▶ _WHAT IS NEEDED_
Print exactly the lines below between the line containing "How do the nuclei" and the line containing "Frame 30, 145 min", counting both of those lines. Leave pictures out.

▶ _RECORD SET_
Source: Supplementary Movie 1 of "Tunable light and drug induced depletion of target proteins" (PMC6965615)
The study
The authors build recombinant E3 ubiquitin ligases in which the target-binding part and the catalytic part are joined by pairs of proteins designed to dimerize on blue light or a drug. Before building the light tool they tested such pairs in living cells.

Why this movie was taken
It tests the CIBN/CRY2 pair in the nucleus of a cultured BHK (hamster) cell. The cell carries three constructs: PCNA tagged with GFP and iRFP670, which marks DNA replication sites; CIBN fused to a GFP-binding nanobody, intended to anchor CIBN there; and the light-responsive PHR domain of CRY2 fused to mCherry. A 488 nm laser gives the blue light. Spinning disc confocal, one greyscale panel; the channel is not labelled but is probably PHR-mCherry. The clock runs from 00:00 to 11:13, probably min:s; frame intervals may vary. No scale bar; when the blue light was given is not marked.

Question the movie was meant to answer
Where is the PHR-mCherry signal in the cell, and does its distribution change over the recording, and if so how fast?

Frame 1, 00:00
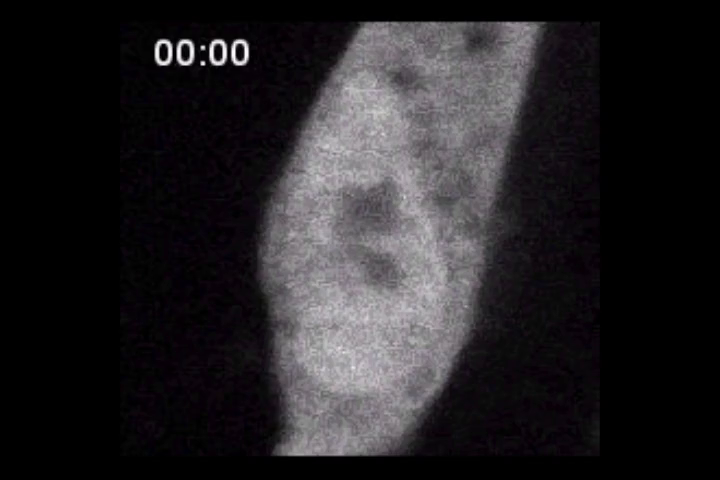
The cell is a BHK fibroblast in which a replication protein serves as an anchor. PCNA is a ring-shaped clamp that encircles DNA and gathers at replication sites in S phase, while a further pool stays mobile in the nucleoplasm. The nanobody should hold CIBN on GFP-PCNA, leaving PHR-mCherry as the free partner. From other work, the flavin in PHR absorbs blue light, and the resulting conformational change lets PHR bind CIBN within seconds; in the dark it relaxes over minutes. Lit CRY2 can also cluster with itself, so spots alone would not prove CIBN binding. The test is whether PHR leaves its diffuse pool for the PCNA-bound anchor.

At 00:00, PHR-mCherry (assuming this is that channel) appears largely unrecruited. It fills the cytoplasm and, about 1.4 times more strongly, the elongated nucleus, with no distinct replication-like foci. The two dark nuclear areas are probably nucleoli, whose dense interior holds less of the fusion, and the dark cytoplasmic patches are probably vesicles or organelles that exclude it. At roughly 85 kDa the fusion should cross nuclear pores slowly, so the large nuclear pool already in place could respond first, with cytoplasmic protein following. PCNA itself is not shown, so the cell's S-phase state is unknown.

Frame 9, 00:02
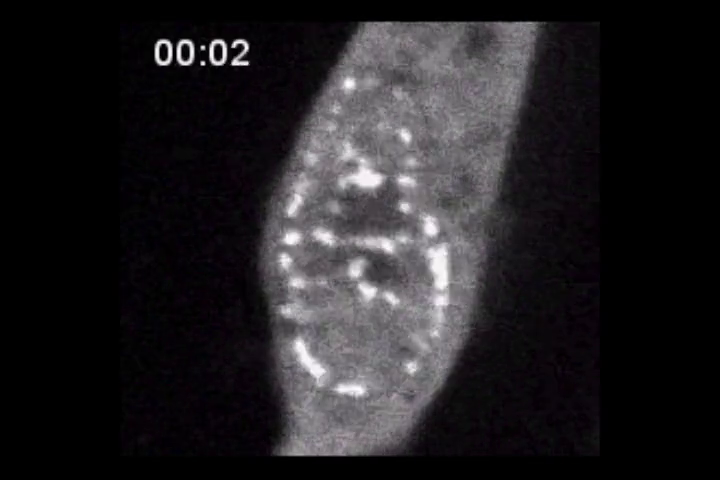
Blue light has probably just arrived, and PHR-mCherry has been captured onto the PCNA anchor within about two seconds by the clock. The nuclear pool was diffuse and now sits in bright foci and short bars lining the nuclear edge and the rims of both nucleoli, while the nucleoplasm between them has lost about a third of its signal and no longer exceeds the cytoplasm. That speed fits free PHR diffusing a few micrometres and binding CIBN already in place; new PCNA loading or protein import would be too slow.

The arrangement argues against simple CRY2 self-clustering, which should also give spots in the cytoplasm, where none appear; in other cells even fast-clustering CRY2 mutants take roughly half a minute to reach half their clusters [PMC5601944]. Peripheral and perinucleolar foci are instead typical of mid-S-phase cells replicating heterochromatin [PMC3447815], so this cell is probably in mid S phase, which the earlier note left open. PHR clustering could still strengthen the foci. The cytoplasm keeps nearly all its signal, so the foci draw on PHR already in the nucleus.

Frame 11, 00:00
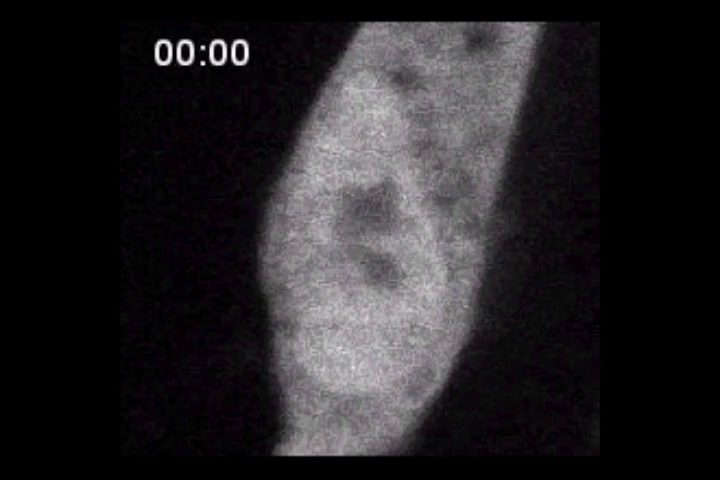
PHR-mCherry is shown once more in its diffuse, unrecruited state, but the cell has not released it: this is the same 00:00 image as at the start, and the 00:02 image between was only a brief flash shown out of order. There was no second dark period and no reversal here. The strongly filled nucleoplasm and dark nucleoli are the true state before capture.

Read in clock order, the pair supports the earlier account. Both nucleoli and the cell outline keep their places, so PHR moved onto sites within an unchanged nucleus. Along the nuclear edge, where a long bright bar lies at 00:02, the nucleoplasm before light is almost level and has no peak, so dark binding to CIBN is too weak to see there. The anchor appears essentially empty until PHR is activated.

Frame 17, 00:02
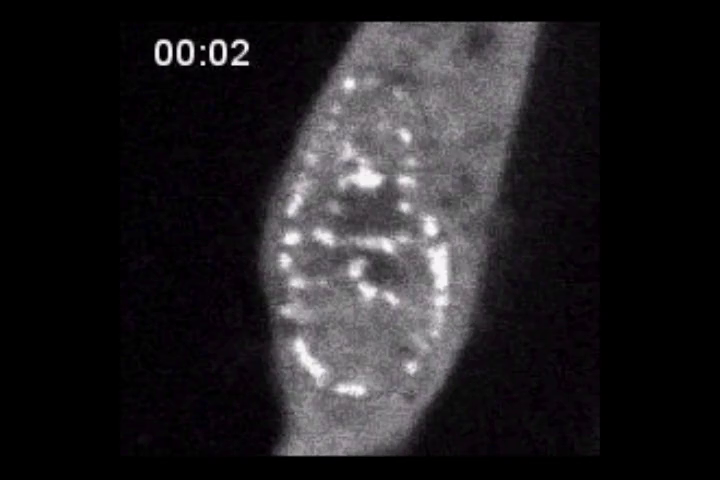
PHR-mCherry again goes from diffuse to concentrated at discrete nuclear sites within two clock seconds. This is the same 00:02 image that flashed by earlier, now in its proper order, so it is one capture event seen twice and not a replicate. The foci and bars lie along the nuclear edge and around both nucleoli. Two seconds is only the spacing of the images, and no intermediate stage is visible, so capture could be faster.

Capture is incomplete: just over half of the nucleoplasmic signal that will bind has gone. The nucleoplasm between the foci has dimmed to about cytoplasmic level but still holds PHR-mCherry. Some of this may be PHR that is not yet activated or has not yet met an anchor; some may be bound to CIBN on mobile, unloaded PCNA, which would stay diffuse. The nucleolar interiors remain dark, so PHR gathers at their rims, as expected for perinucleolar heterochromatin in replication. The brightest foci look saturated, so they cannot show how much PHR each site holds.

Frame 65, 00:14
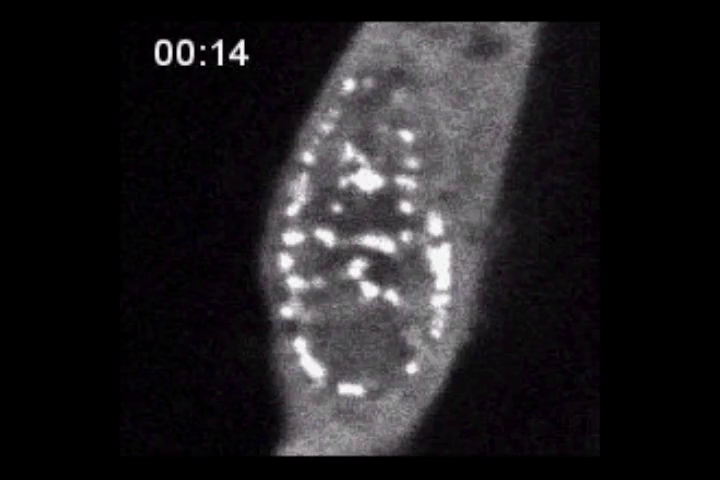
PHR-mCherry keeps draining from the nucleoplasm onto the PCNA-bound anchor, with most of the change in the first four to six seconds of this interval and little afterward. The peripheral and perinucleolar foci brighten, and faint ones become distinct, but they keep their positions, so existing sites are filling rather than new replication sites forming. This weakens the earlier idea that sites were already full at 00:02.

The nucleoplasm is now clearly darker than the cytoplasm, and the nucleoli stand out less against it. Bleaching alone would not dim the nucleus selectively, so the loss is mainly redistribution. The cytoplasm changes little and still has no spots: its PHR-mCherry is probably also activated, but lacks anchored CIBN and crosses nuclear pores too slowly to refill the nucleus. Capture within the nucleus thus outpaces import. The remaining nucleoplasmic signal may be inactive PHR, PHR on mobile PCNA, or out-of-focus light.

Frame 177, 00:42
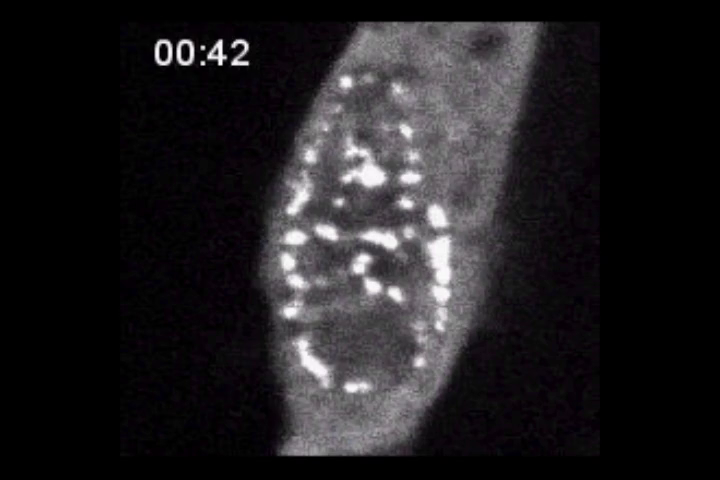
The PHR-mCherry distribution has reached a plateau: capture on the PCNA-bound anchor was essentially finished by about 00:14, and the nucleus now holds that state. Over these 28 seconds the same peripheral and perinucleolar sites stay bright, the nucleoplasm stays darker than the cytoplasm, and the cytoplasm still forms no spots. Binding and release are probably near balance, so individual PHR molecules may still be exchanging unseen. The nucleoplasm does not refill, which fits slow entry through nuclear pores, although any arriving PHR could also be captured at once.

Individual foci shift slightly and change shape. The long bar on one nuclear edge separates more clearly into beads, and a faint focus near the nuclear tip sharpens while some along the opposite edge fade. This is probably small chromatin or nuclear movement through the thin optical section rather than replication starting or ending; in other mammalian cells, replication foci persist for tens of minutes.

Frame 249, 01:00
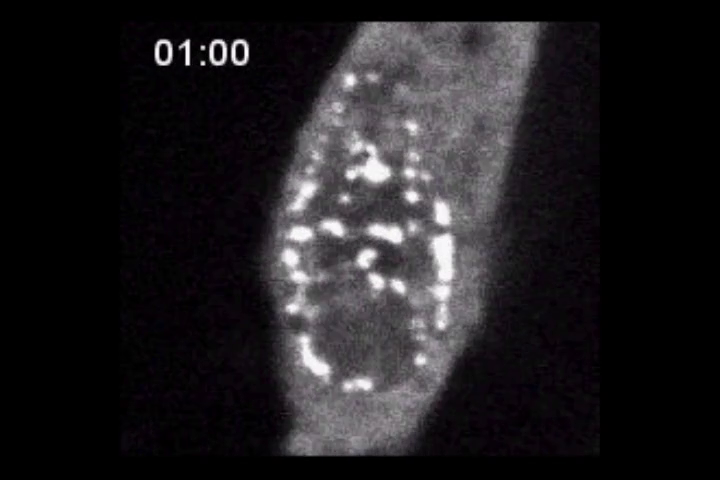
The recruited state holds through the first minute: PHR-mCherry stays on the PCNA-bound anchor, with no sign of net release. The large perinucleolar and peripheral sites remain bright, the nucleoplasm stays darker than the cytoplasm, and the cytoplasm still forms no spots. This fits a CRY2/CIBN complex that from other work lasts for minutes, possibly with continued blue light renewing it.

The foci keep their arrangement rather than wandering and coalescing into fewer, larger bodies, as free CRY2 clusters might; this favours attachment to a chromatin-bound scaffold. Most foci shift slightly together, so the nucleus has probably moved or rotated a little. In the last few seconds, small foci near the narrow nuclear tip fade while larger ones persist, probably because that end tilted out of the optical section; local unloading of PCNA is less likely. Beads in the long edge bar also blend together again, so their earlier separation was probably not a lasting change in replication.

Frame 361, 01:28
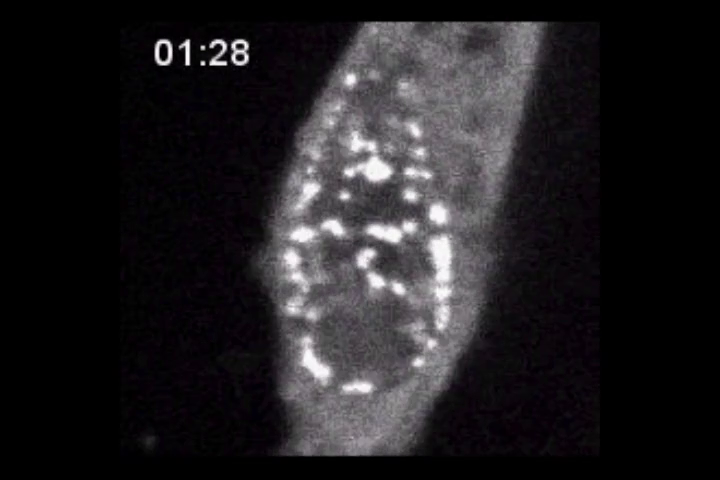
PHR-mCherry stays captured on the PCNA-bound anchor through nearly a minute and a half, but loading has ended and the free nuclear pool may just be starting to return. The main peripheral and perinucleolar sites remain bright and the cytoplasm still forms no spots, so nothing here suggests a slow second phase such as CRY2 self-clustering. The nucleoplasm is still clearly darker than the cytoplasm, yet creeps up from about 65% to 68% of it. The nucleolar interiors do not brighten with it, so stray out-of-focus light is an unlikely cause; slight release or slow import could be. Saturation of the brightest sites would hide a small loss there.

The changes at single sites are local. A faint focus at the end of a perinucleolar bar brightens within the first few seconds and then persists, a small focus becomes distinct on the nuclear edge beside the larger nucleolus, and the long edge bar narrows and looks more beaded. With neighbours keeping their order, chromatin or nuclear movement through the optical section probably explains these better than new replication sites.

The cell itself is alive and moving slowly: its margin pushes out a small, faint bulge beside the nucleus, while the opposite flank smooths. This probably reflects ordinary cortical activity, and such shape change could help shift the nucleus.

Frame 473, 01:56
...
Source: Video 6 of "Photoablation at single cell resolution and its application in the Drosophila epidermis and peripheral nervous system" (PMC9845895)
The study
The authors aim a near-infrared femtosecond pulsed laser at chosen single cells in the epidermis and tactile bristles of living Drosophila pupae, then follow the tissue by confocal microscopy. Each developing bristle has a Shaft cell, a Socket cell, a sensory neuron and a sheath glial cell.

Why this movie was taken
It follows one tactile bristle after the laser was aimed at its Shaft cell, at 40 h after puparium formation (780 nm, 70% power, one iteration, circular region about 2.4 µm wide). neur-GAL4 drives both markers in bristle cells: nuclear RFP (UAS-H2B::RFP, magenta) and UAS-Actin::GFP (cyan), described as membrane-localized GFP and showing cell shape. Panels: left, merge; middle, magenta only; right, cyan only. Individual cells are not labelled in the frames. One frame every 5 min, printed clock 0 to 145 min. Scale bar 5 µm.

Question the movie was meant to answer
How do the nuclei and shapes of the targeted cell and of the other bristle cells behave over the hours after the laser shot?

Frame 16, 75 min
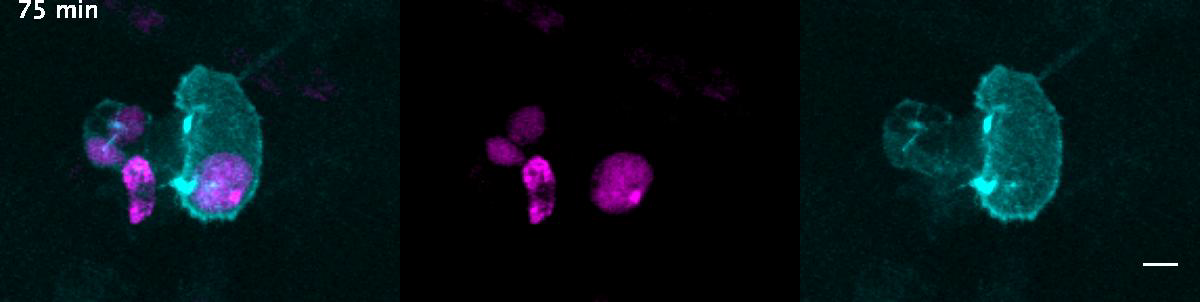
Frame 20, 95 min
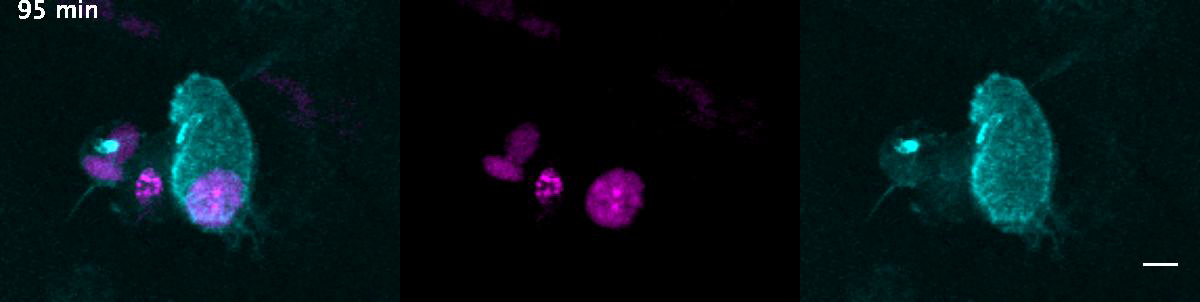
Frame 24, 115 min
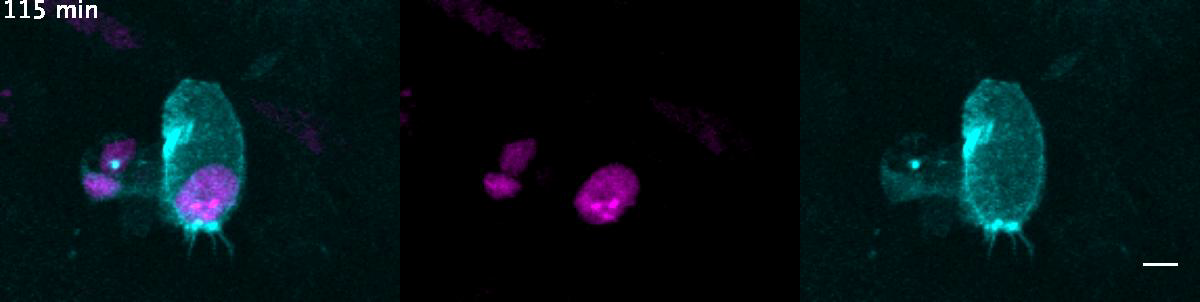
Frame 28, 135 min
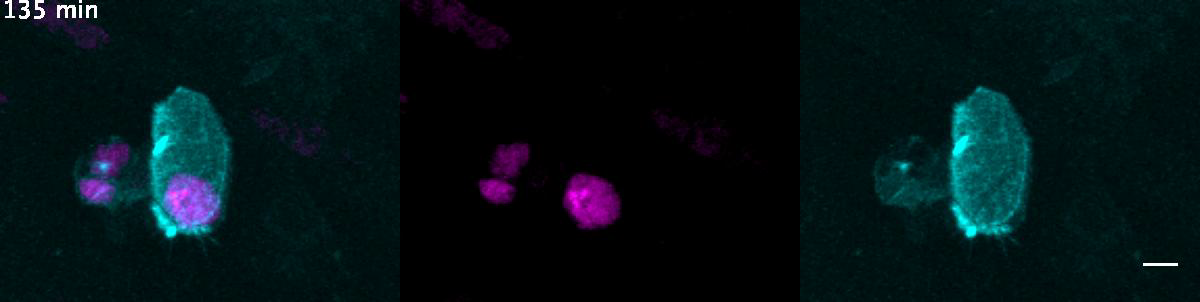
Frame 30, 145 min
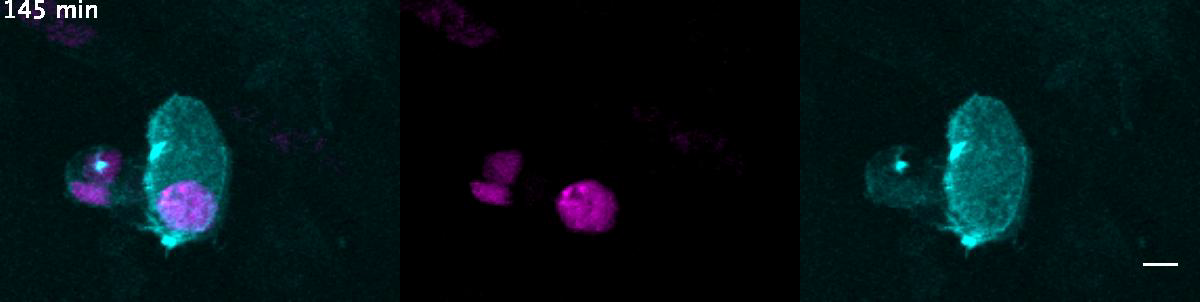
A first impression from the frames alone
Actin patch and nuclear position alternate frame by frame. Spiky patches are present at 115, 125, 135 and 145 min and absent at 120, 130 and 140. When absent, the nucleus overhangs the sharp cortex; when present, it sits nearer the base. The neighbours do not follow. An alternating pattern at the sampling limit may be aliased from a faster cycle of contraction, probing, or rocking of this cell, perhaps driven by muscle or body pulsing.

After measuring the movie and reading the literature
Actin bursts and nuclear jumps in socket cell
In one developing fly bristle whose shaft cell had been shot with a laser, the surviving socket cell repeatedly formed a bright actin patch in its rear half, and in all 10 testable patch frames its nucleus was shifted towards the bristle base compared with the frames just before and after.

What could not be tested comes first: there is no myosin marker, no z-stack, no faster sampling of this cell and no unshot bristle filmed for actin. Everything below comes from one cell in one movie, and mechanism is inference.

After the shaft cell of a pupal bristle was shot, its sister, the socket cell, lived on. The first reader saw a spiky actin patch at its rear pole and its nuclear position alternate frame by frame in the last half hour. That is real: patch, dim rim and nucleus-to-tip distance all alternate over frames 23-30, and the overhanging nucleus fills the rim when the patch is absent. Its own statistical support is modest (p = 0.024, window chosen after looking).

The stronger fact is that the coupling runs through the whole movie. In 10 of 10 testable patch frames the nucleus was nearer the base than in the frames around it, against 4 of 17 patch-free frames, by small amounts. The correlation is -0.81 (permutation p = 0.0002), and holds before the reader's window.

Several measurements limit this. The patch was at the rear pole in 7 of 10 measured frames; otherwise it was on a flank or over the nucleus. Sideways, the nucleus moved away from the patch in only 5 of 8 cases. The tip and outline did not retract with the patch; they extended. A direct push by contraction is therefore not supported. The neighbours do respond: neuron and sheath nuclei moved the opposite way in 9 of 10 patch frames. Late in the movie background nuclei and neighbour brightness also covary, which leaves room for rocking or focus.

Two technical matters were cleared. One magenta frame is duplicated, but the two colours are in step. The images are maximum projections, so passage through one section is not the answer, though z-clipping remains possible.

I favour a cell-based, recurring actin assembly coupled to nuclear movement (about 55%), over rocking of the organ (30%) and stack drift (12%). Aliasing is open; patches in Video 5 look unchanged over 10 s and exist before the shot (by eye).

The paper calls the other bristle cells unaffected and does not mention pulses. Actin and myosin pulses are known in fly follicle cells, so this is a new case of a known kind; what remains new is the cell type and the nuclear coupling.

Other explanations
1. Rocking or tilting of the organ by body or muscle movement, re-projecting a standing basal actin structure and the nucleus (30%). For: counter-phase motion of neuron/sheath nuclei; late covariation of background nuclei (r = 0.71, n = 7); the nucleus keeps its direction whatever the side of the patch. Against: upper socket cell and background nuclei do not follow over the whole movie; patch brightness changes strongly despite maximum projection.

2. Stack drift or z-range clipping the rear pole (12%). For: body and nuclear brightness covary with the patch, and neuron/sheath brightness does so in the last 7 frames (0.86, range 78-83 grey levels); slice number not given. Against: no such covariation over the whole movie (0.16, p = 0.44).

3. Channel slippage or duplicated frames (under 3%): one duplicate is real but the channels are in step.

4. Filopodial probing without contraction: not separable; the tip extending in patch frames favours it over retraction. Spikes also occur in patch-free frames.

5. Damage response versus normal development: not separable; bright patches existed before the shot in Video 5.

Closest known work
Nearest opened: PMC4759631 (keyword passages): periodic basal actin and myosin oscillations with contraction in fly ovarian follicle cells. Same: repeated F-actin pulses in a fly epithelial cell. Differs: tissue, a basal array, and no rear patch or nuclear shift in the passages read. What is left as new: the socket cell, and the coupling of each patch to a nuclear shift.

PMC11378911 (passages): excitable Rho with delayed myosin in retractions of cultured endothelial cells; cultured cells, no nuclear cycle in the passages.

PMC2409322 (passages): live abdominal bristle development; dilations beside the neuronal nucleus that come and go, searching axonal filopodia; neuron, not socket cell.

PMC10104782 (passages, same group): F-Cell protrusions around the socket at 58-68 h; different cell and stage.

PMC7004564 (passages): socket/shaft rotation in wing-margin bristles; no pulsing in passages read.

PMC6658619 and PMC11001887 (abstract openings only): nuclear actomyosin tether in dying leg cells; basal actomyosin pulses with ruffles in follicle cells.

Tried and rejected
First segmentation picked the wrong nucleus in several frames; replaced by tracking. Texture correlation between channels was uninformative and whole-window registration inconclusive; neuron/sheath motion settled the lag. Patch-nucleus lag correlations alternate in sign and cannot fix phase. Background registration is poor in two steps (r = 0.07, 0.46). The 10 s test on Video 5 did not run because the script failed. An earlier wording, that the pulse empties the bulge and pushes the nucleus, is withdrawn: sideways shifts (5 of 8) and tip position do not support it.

▶ _ANSWER SECTION_
How do the nuclei and shapes of the targeted cell and of the other bristle cells behave over the hours after the laser shot?

Frame 16, 75 min
Frame 20, 95 min
Frame 24, 115 min
Frame 28, 135 min
Frame 30, 145 min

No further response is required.